Dataset excerpts
------

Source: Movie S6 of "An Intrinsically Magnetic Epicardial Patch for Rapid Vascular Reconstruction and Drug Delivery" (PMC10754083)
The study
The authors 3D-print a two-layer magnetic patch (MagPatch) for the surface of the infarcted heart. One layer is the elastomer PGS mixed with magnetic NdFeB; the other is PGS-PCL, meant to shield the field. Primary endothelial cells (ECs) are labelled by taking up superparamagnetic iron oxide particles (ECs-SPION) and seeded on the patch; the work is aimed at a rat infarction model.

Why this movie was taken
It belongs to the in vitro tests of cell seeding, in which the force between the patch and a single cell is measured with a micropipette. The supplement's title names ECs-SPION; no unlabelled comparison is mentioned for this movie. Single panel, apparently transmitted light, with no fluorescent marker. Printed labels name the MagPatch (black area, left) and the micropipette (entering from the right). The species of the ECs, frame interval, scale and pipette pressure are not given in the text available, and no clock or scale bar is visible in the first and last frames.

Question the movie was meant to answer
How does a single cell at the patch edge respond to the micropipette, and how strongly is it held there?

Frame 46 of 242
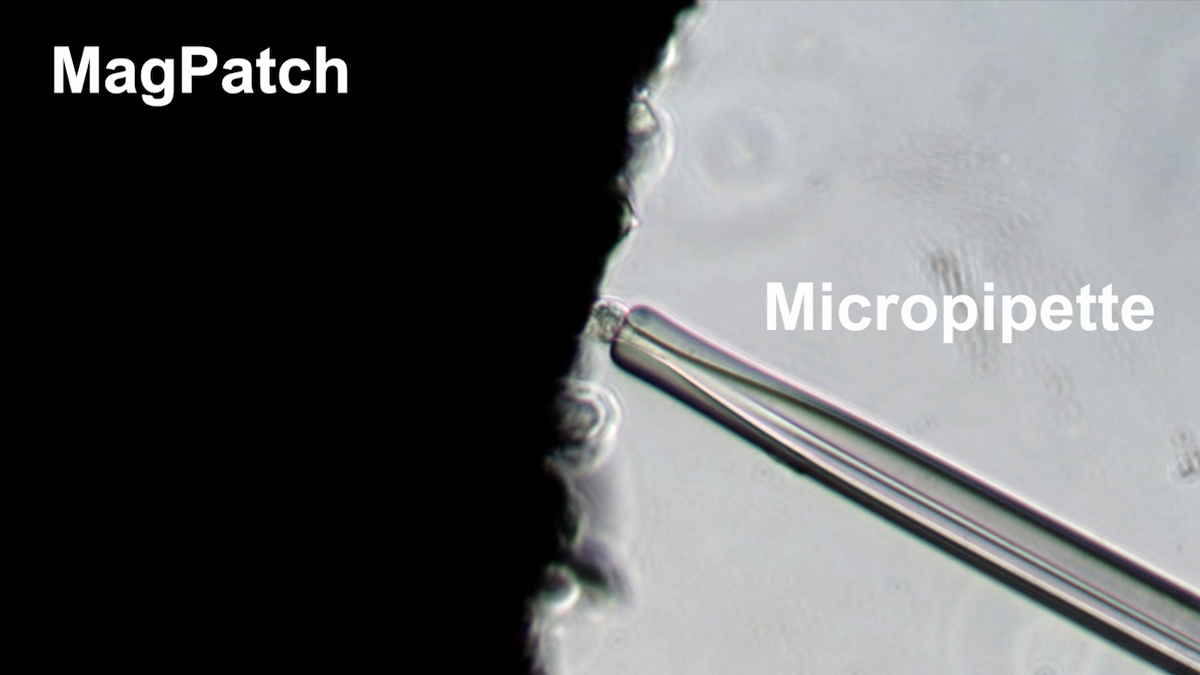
A single endothelial cell sits between two competing holds: the magnetic patch it was seeded on and the micropipette now at its free side. Endothelial cells take up iron oxide particles mainly by endocytosis and store them in vesicles, so the field gradient near the NdFeB would pull on the particles and, through the vesicles and cytoskeleton, on the whole cell. Endothelial cells also grip surfaces with integrins, which recruit actin-linked adhesions as the cell spreads. The pipette probably applies suction, testing whether the cell's membrane and actin cortex deform, and whether its hold on the patch gives way.

At this moment the cell is still at the patch edge, compact, roughly round and granular, with the pipette mouth against or very near it. No long tongue of cell is evident inside the glass, so aspiration has either not begun or is still slight. The rounded shape suggests little spreading, and so perhaps few mature adhesions, although the opaque patch could hide a spread base. Other rounded bodies along the edge may be neighbouring cells or irregular polymer. The granules cannot be identified as iron-loaded vesicles by transmitted light alone, and this view cannot separate magnetic pull from ordinary adhesion.

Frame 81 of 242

------

## Task objective
Leaving the pictures behind, return every line above exactly.

## Answer section
Source: Movie S6 of "An Intrinsically Magnetic Epicardial Patch for Rapid Vascular Reconstruction and Drug Delivery" (PMC10754083)
The study
The authors 3D-print a two-layer magnetic patch (MagPatch) for the surface of the infarcted heart. One layer is the elastomer PGS mixed with magnetic NdFeB; the other is PGS-PCL, meant to shield the field. Primary endothelial cells (ECs) are labelled by taking up superparamagnetic iron oxide particles (ECs-SPION) and seeded on the patch; the work is aimed at a rat infarction model.

Why this movie was taken
It belongs to the in vitro tests of cell seeding, in which the force between the patch and a single cell is measured with a micropipette. The supplement's title names ECs-SPION; no unlabelled comparison is mentioned for this movie. Single panel, apparently transmitted light, with no fluorescent marker. Printed labels name the MagPatch (black area, left) and the micropipette (entering from the right). The species of the ECs, frame interval, scale and pipette pressure are not given in the text available, and no clock or scale bar is visible in the first and last frames.

Question the movie was meant to answer
How does a single cell at the patch edge respond to the micropipette, and how strongly is it held there?

Frame 46 of 242
A single endothelial cell sits between two competing holds: the magnetic patch it was seeded on and the micropipette now at its free side. Endothelial cells take up iron oxide particles mainly by endocytosis and store them in vesicles, so the field gradient near the NdFeB would pull on the particles and, through the vesicles and cytoskeleton, on the whole cell. Endothelial cells also grip surfaces with integrins, which recruit actin-linked adhesions as the cell spreads. The pipette probably applies suction, testing whether the cell's membrane and actin cortex deform, and whether its hold on the patch gives way.

At this moment the cell is still at the patch edge, compact, roughly round and granular, with the pipette mouth against or very near it. No long tongue of cell is evident inside the glass, so aspiration has either not begun or is still slight. The rounded shape suggests little spreading, and so perhaps few mature adhesions, although the opaque patch could hide a spread base. Other rounded bodies along the edge may be neighbouring cells or irregular polymer. The granules cannot be identified as iron-loaded vesicles by transmitted light alone, and this view cannot separate magnetic pull from ordinary adhesion.

Frame 81 of 242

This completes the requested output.